In the reply, include exactly the lines of the entries below from the first to the line with "Why this movie was taken", that line included.

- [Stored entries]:

◆ ◆ ◆ ◆

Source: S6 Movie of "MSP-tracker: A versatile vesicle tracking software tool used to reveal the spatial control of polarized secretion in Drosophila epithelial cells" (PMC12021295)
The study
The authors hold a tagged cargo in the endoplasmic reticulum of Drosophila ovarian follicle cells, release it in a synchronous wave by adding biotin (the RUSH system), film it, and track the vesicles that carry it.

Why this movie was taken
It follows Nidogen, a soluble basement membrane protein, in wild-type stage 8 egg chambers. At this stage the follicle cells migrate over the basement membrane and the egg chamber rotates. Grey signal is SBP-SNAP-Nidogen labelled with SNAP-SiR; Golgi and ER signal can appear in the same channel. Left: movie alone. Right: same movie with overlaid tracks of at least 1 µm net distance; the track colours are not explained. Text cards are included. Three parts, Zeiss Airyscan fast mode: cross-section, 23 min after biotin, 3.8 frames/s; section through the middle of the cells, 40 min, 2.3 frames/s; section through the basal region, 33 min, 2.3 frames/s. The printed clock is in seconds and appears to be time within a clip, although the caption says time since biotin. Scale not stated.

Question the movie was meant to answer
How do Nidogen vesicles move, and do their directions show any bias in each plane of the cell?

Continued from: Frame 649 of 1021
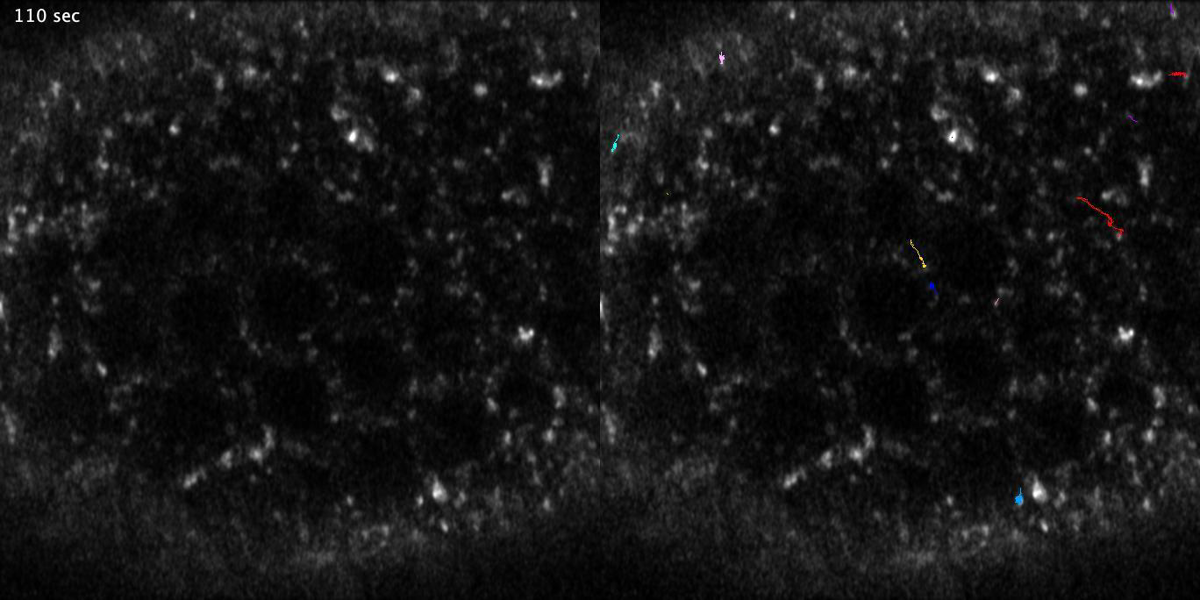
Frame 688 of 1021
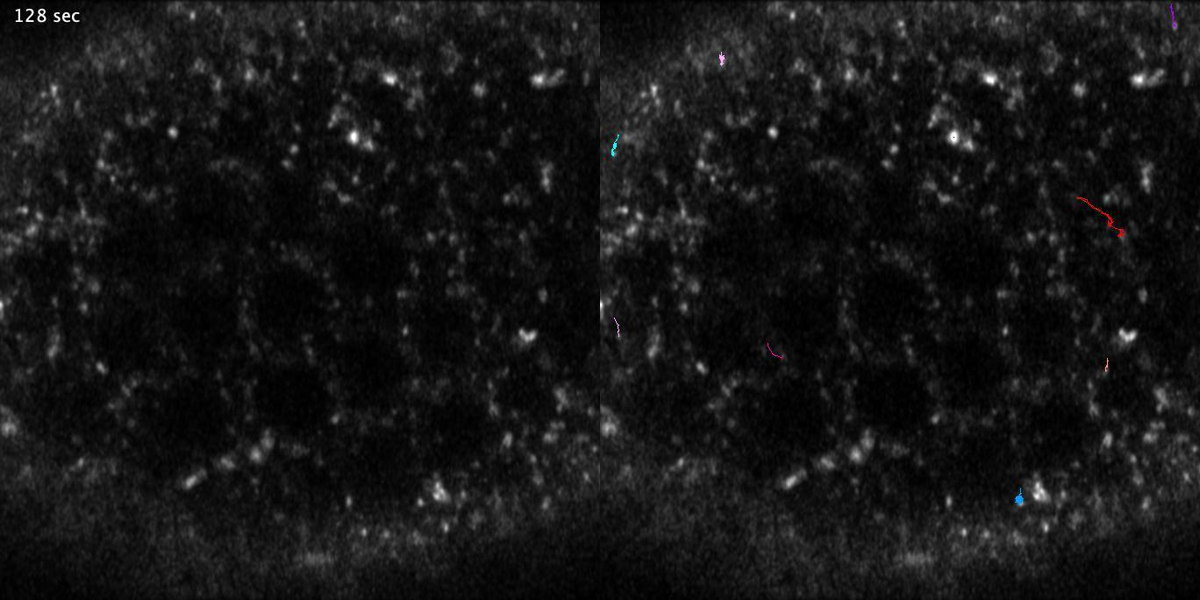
Nidogen carriers at mid-height mostly wait, with brief runs that often bend, as expected if they pause between microtubules or follow ones curving around organelles. One carrier toward the margin jitters until about 116 seconds, then moves away, arches over and comes back down alongside its start by 124. Another doubles back within a few seconds near 122. Switching between microtubules or between opposing motors could reverse a carrier, but the smooth arch fits a curved path better. A third makes a short, curved passage between neighbouring nuclei around 113 seconds, so nuclei probably help shape the available routes.

Several carriers seen earlier, including the one beside the bright cluster, stay nearly in place for all 18 seconds, so the wait can far outlast a run. The opposed pair between nuclei has lost its tracks by 113 seconds, perhaps by leaving the plane. New runs still show no obvious shared heading.

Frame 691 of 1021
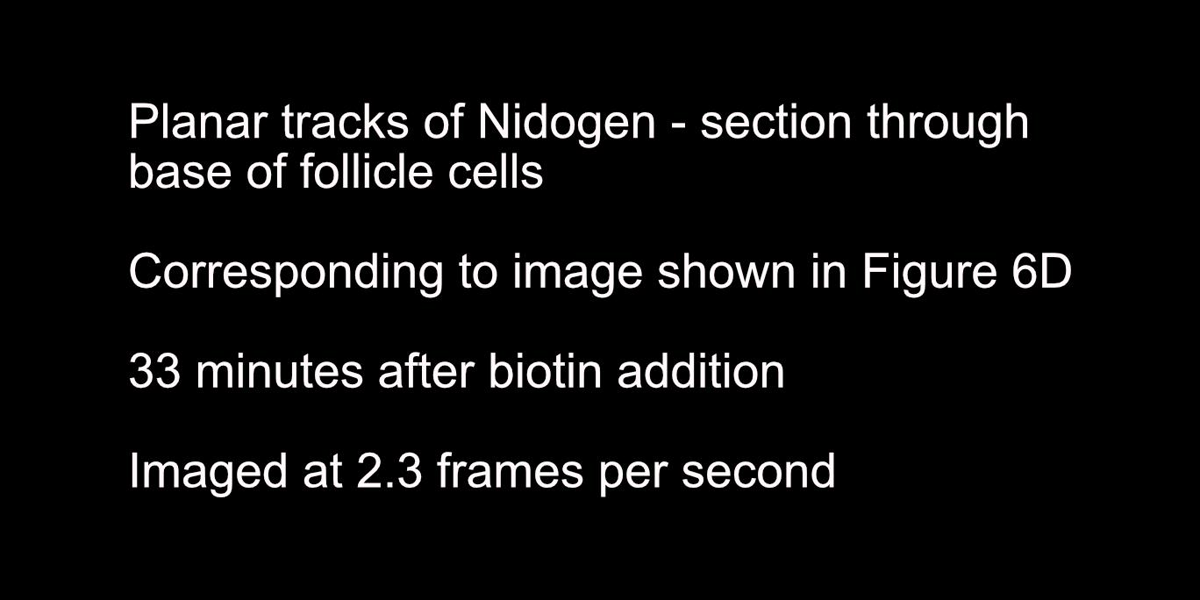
The follicle cells are out of view as the mid-height clip ends, so this card adds no new behaviour; it sets up the test at their base, where carriers approach their secretion sites.

Here the microtubule geometry should matter most. In other work on rotating egg chambers, basal microtubules align with the migration axis, and their growing plus ends are biased away from the direction of rotation. Carriers that switch to these microtubules should run back and forth along one axis more strictly than at mid-height, and kinesin-driven runs should favour the rear of each cell. That would suit delivery near the trailing edges, where most basement membrane protein has been found to exit, through the rear lateral surface (PMC10939200). Random headings would weaken this idea.

The sampling rate matches the mid-height clip, but 33 minutes is earlier than its 40, so this is not a later stage of the same wave. The migration direction will have to be read from slow movement of the cells themselves, or tracks can show alignment but not whether carriers head to the rear.

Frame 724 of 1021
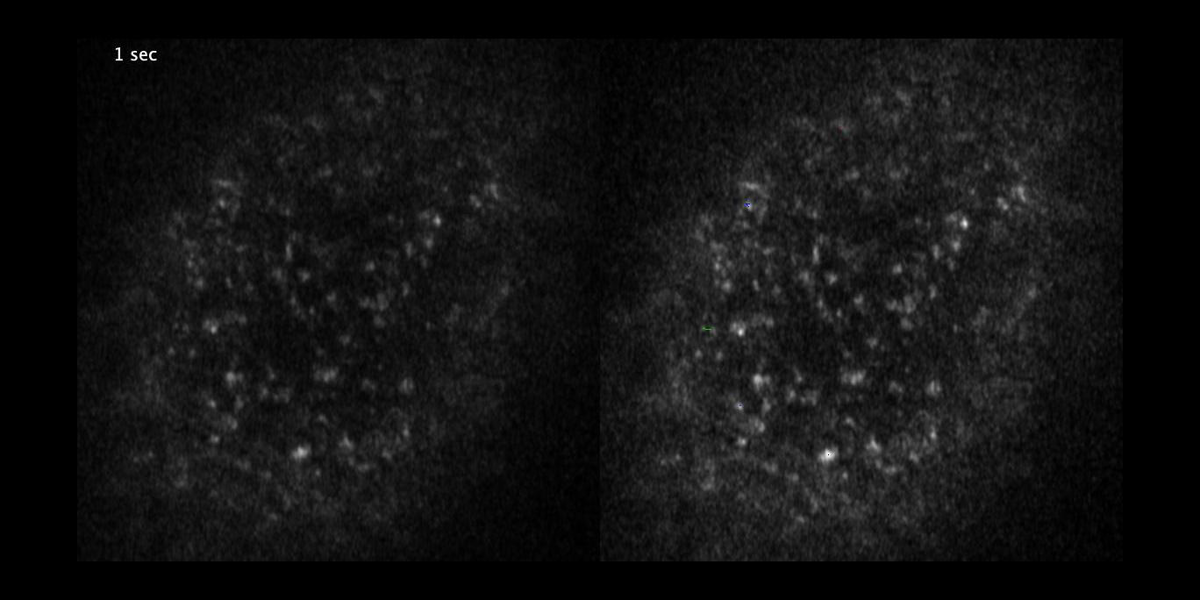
The follicle cells are now cut near their base, where Nidogen sits in many separate puncta over a dim background. The large, rounded dark areas seen around mid-height nuclei are not obvious here, as expected for a plane below most nuclei. The smaller puncta could be carriers; the few larger, brighter patches are more likely Golgi stacks, since fly Golgi are dispersed, or crowded carriers. Their presence suggests that cargo is still spread between processing and delivery at 33 minutes.

Some puncta form a loose oblique row. They could lie along a shared microtubule bundle or a cell edge, but static spacing cannot tell these apart from chance. Because the egg chamber is curved, the hazy margin is probably the most basal part, where basement membrane, basal ER and blur could all contribute.

Only two very short tracks have begun after one second, so alignment with the migration axis remains untested.

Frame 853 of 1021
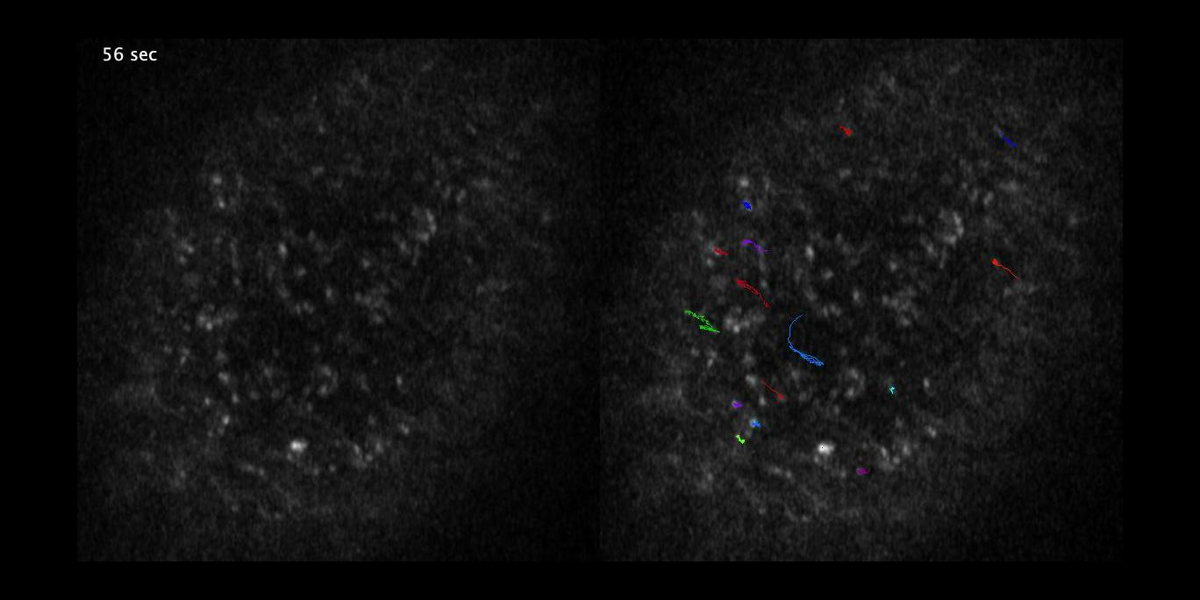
The follicle cells move Nidogen near their base largely back and forth along one shared axis: about 17 of 20 clear displacements lie within 45 degrees of it, more tightly than in the opening part of the mid-height clip. Most of the longer displayed tracks lie nearly parallel, even on opposite sides of the field, as expected if carriers use the aligned basal microtubules. The clearest switch is a carrier that follows a curve by 37 seconds, joins the shared axis, then reverses by 46 and retraces that stretch. Two others, closer to the margin, also repeatedly retrace short paths. Opposing motors, or microtubules of mixed polarity in one bundle, could cause this shuttling.

The bright patches and puncta also creep together along this same axis, the brightest by less than its own width in 55 seconds. Such a shared, one-way creep probably shows the direction in which the cells migrate, although sample drift could look alike. It also carries waiting carriers slowly along. Measured against it, axis-aligned runs split about evenly, nine toward the front and eight toward the rear, so the alignment prediction gains support and the rearward bias does not. The brightest patch keeps its place among its neighbours, more like Golgi. The loose row of puncta noted earlier runs roughly across the track axis, so a shared microtubule bundle now looks less likely for it.

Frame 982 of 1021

◆ ◆ ◆ ◆

- [COMPLETED EXERCISE]:
Source: S6 Movie of "MSP-tracker: A versatile vesicle tracking software tool used to reveal the spatial control of polarized secretion in Drosophila epithelial cells" (PMC12021295)
The study
The authors hold a tagged cargo in the endoplasmic reticulum of Drosophila ovarian follicle cells, release it in a synchronous wave by adding biotin (the RUSH system), film it, and track the vesicles that carry it.

Why this movie was taken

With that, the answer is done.